Sr. Data Engineer – Clinical Data Hub
Sr. Data Engineer – Clinical Data Hub
India - Hyderabad Apply NowABOUT THE ROLE
Clinical Data Hub
Amgen’s Clinical Data Hub (CDH) is a Information Technology product team chartered to identify, design and implement technology that powers Amgen’s end‑to‑end drug development lifecycle. We are at an inflection point, accelerating through rapid, AI‑driven modernization to build clinical data products that enable both drug regulatory submissions and drug discovery and development. If you’re passionate about turning complex clinical data into resilient, scalable products that help speed life‑changing medicines to patients worldwide, this is a once‑in‑a‑decade opportunity to do your career‑best work on a global stage.
Role Description:
he role is responsible for designing, building, maintaining, analyzing, and interpreting data to provide actionable insights that drive business decisions. This role involves working with large datasets, developing reports, supporting and executing data governance initiatives and, visualizing data to ensure data is accessible, reliable, and efficiently managed. The ideal candidate has strong technical skills, experience with big data technologies, and a deep understanding of data architecture and ETL processes
Roles & Responsibilities:
Design, develop, and maintain data solutions for data generation, collection, and processing
Be a key team member that assists in design and development of the data pipeline
Create data pipelines and ensure data quality by implementing ETL processes to migrate and deploy data across systems
Contribute to the design, development, and implementation of data pipelines, ETL/ELT processes, and data integration solutions
Take ownership of data pipeline projects from inception to deployment, manage scope, timelines, and risks
Collaborate with cross-functional teams to understand data requirements and design solutions that meet business needs
Develop and maintain data models, data dictionaries, and other documentation to ensure data accuracy and consistency
Implement data security and privacy measures to protect sensitive data
Leverage cloud platforms (AWS preferred) to build scalable and efficient data solutions
Collaborate with Data Architects, Business SMEs, and Data Scientists to design and develop end-to-end data pipelines to meet fast paced business needs across geographic regions
Identify and resolve complex data-related challenges
Adhere to best practices for coding, testing, and designing reusable code/component
Explore new tools and technologies that will help to improve ETL platform performance
Participate in sprint planning meetings and provide estimations on technical implementation
Collaborate and communicate effectively with product teams
Basic Qualifications and Experience:
Master’s or Bachelor's degree with 8 - 12 years of experience in Computer Science, IT or related field
Functional Skills:
Must-Have Skills:
Hands on experience with big data technologies and platforms, such as Databricks, Apache Spark (PySpark, SparkSQL), workflow orchestration, performance tuning on big data processing
Hands on experience with various Python/R packages for EDA, feature engineering and machine learning model training
Proficiency in data analysis tools (eg. SQL) and experience with data visualization tools
Excellent problem-solving skills and the ability to work with large, complex datasets
Strong understanding of data governance frameworks, tools, and best practices.

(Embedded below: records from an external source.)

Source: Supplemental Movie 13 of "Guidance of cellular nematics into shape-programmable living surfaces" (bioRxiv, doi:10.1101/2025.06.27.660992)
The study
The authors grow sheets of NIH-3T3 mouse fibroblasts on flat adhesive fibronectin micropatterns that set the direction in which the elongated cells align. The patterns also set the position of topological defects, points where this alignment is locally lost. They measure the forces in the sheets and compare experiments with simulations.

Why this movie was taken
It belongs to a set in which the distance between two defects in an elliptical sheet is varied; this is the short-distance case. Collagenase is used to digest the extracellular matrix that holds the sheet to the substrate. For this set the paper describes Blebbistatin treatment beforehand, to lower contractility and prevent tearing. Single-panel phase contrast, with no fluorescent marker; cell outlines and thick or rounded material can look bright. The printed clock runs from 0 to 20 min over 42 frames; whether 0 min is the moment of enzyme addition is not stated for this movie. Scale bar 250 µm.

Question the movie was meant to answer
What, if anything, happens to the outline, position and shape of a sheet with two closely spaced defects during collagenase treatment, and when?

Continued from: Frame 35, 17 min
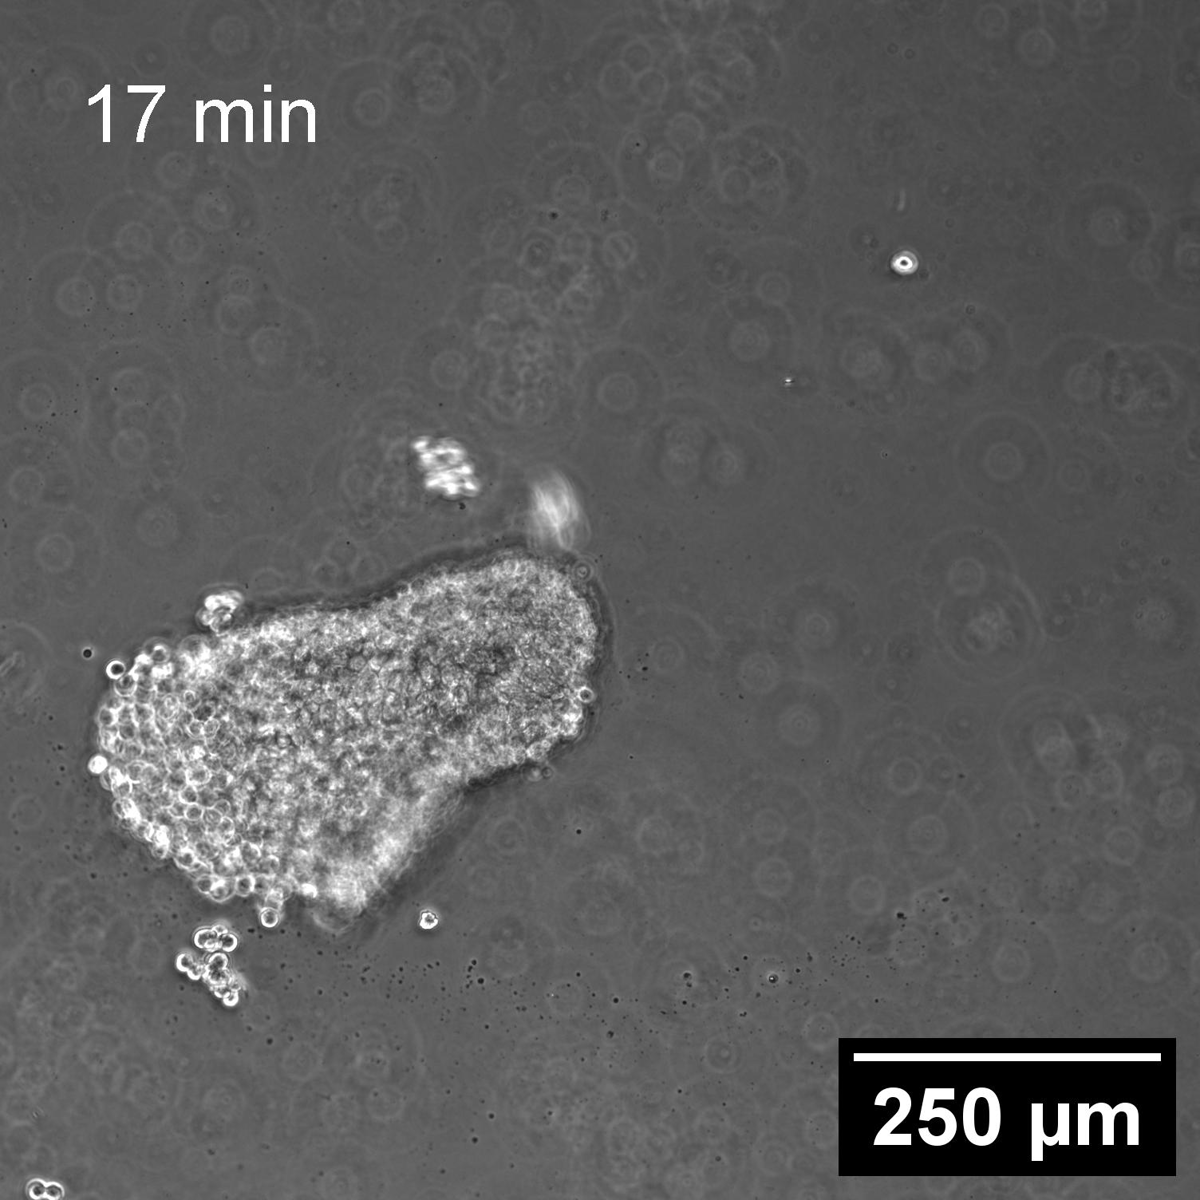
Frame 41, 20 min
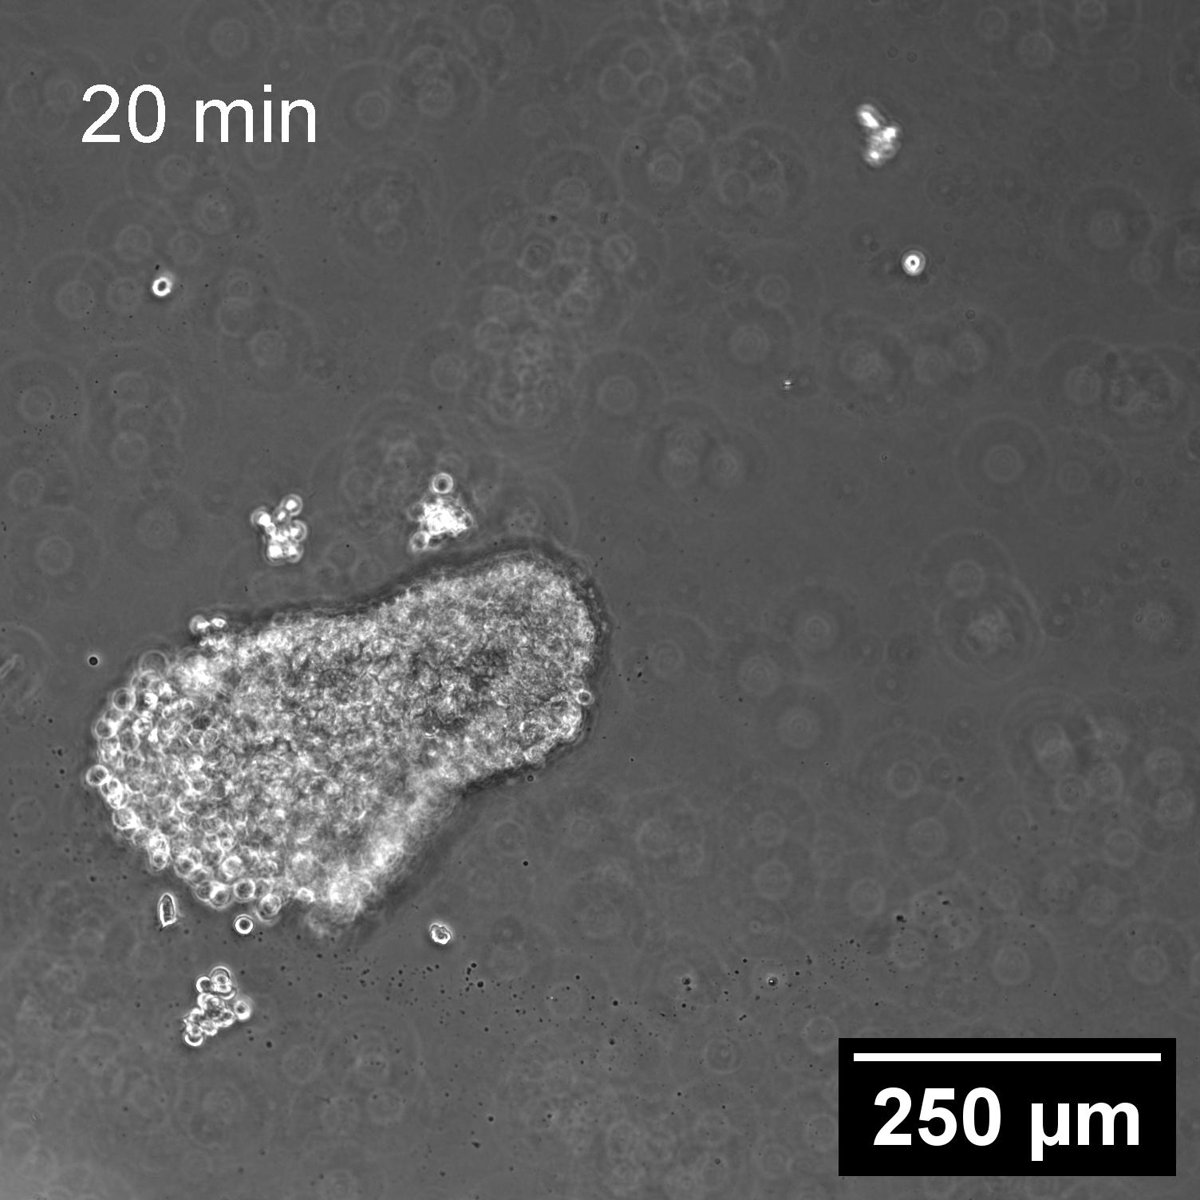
The two-lobed tissue is close to mechanical rest: over the last three minutes its length, waist and lower fold do not measurably change. Only the late-end lobe still creeps, its tip swinging another 5–10 µm toward the lower flank while the early-end lobe stays fixed. Cohesion between cells, perhaps with undigested matrix, still holds the tissue together, and no tear has opened.

The loose fringe rearranges more. The recent arrivals on the upper shoulder of the late end slide about 20–40 µm over the margin and onto the sheet, so they were not fixed in place. A rounded cell beside the lower margin moves about 20 µm away; it drifted in from outside many minutes ago, so it is not a cell shed by the sheet. Clusters above the sheet approach it by 20–40 µm while those below recede in the same direction, which fits flow and not a pull from the tissue. The late lobe swings the same way, so flow may also be nudging it.

Overall, the attached ellipse collapsed mainly in the first five minutes, then relaxed slowly to about one-fifth of its starting projected area. It probably ends as a folded body. Its asymmetry seems to follow uneven release; this movie alone cannot assign it to the two defects.

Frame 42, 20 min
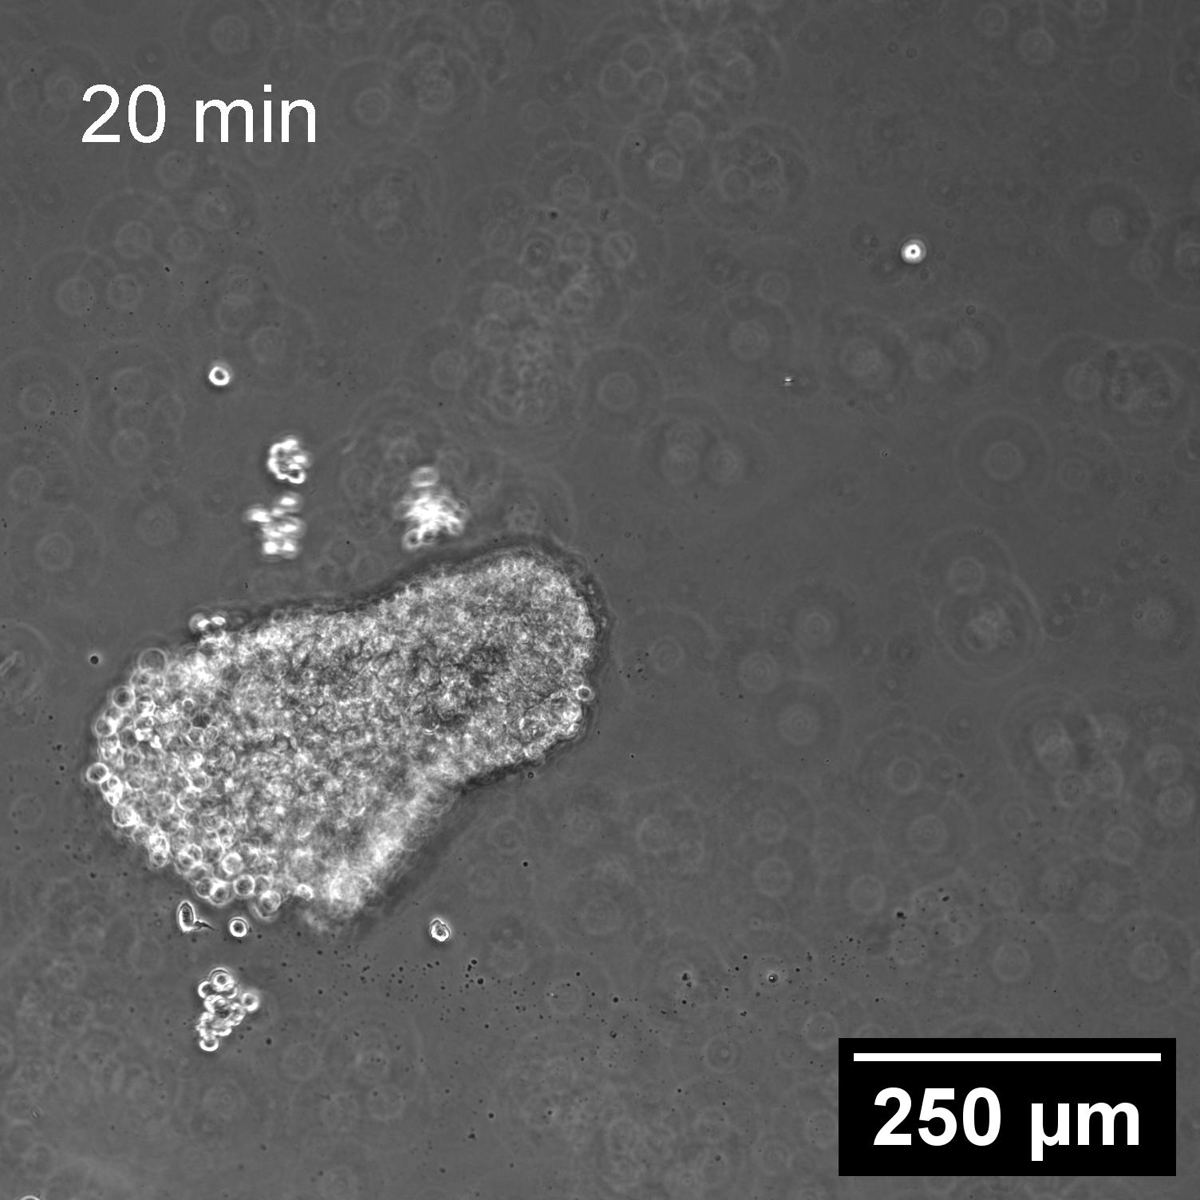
The folded tissue stays close to mechanical rest through this last, brief interval: both lobes, the waist and the lower fold hold their outline and position, and the packed cells of the late-end lobe keep the same neighbours. Collagenase has removed much of the anchorage that once held the sheet's shape, but cohesion between cells, perhaps with leftover matrix, still holds the body together. The slow swing of the late-end lobe is too small to see in one interval.

Only unattached material clearly moves. A single cell travels about 90 µm, one distant cluster disappears from view and another appears above the sheet. The two clusters closest to the upper flank look smeared while the tissue stays sharp, probably because they move during image capture.

The rounded visitor beside the lower margin moves only about 5 µm more, and no cell is seen to leave the sheet. Nearby clusters shift by a few micrometres in different directions, so local, changing currents fit better than one common flow.

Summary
These fibroblasts form a cohesive sheet whose actomyosin tension is balanced by matrix anchorage. When collagenase weakens that anchorage, the tension can shorten and bend the tissue. At 0 min the cells formed concentric rings in an attached ellipse of about 880 by 600 µm, with two +1/2 defects about 300 µm apart. Within about a minute one end of the long axis had retracted strongly while the other lagged. By 2 min the sheet measured about 465 by 400 µm, and ridges suggested that its margin was lifting, buckling or curling. The late end then released, and a nearly closed ring of ridges appeared at 3 min. Between 3 and 4 min the body shifted slightly toward the late end; between 4 and 5 min its margins moved far more than its middle, and it became two-lobed. Slow relaxation followed until about 14–17 min, mainly on the lower flank, after which the outline barely changed to 20 min apart from a slow swing of the late-end lobe. The tissue ended about 400 µm long with roughly one-fifth of its starting projected area. Its cells rounded up but stayed together, and no tear was seen.

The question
The outline collapsed from an ellipse to a rounded, ridged body by 2 min, and to a lopsided two-lobed body by 5 min. This body became smoother and waisted by 14 min and was nearly unchanged at 20 min. Its centre moved roughly 200 µm toward the late end, mostly by 5 min. Uneven retraction and unfolding of the margins account for most of this: cells in the middle moved only about 50 µm, nearly all between 3 and 8 min. The movie answers only partly, however. Three-dimensional shape is inferred from ridges and blur, though in a two-defect sheet of the same study with labelled nuclei, nuclei disappear from the substrate plane under a similar blurred rim while central nuclei stay, which supports a lifted, cup-like margin. The lobes cannot be matched to the defects, and the study's sheet with widely spaced defects also ended lopsided with a side lobe. One sheet, without an untreated control or known enzyme timing, cannot isolate the effect of defect spacing or of collagenase.

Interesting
Small outside clusters stayed put while the sheet lost most of its area; some held until after 11 min. Sheet tension may help break anchors weakened by collagenase. I am moderately sure of the timing but not the cause, since clusters may rest on different matrix. Graded Blebbistatin, with fibronectin and adhesion imaging, would test this. Stored elastic recoil may matter too: NIH-3T3 sheets peeled from patterned substrates contract despite drugs that modulate cytoskeletal remodelling (PMC13274700).

A ridge formed at each end soon after local release. This could reflect compressive buckling, or curling if tension differs between the sheet's top and bottom. The sequence is clear; the mechanism is uncertain. Fast confocal or light-sheet imaging, with myosin mapped through the thickness, could separate them.

Rounded cells remained packed for at least 15 min without tearing. Cadherin adhesion may survive this treatment, or residual matrix may bind the cells. I am confident of the cohesion, not its source. Calcium chelation or N-cadherin blocking, compared with longer digestion and matrix staining, would help decide.

Knowledge of data protection regulations and compliance requirements (e.g., GDPR, CCPA)
Good-to-Have Skills:
Experience with ETL tools such as Apache Spark, and various Python packages related to data processing, machine learning model development
Strong understanding of data modeling, data warehousing, and data integration concepts
Knowledge of Python/R, Databricks, SageMaker, cloud data platforms
Clinical development domain knowledge is a plus
Professional Certifications:
Certified Data Engineer / Data Analyst (preferred on Databricks or cloud environments)
Certified Data Scientist (preferred on Databricks or Cloud environments)
Machine Learning Certification (preferred on Databricks or Cloud environments)
SAFe for Teams certification (preferred)
Soft Skills:
Excellent critical-thinking and problem-solving skills
Strong communication and collaboration skills
Demonstrated awareness of how to function in a team setting
Demonstrated presentation skills
Shift Information:
This position requires you to work a later shift and may be assigned a second or third shift schedule. Candidates must be willing and able to work during evening or night shifts, as required based on business requirements.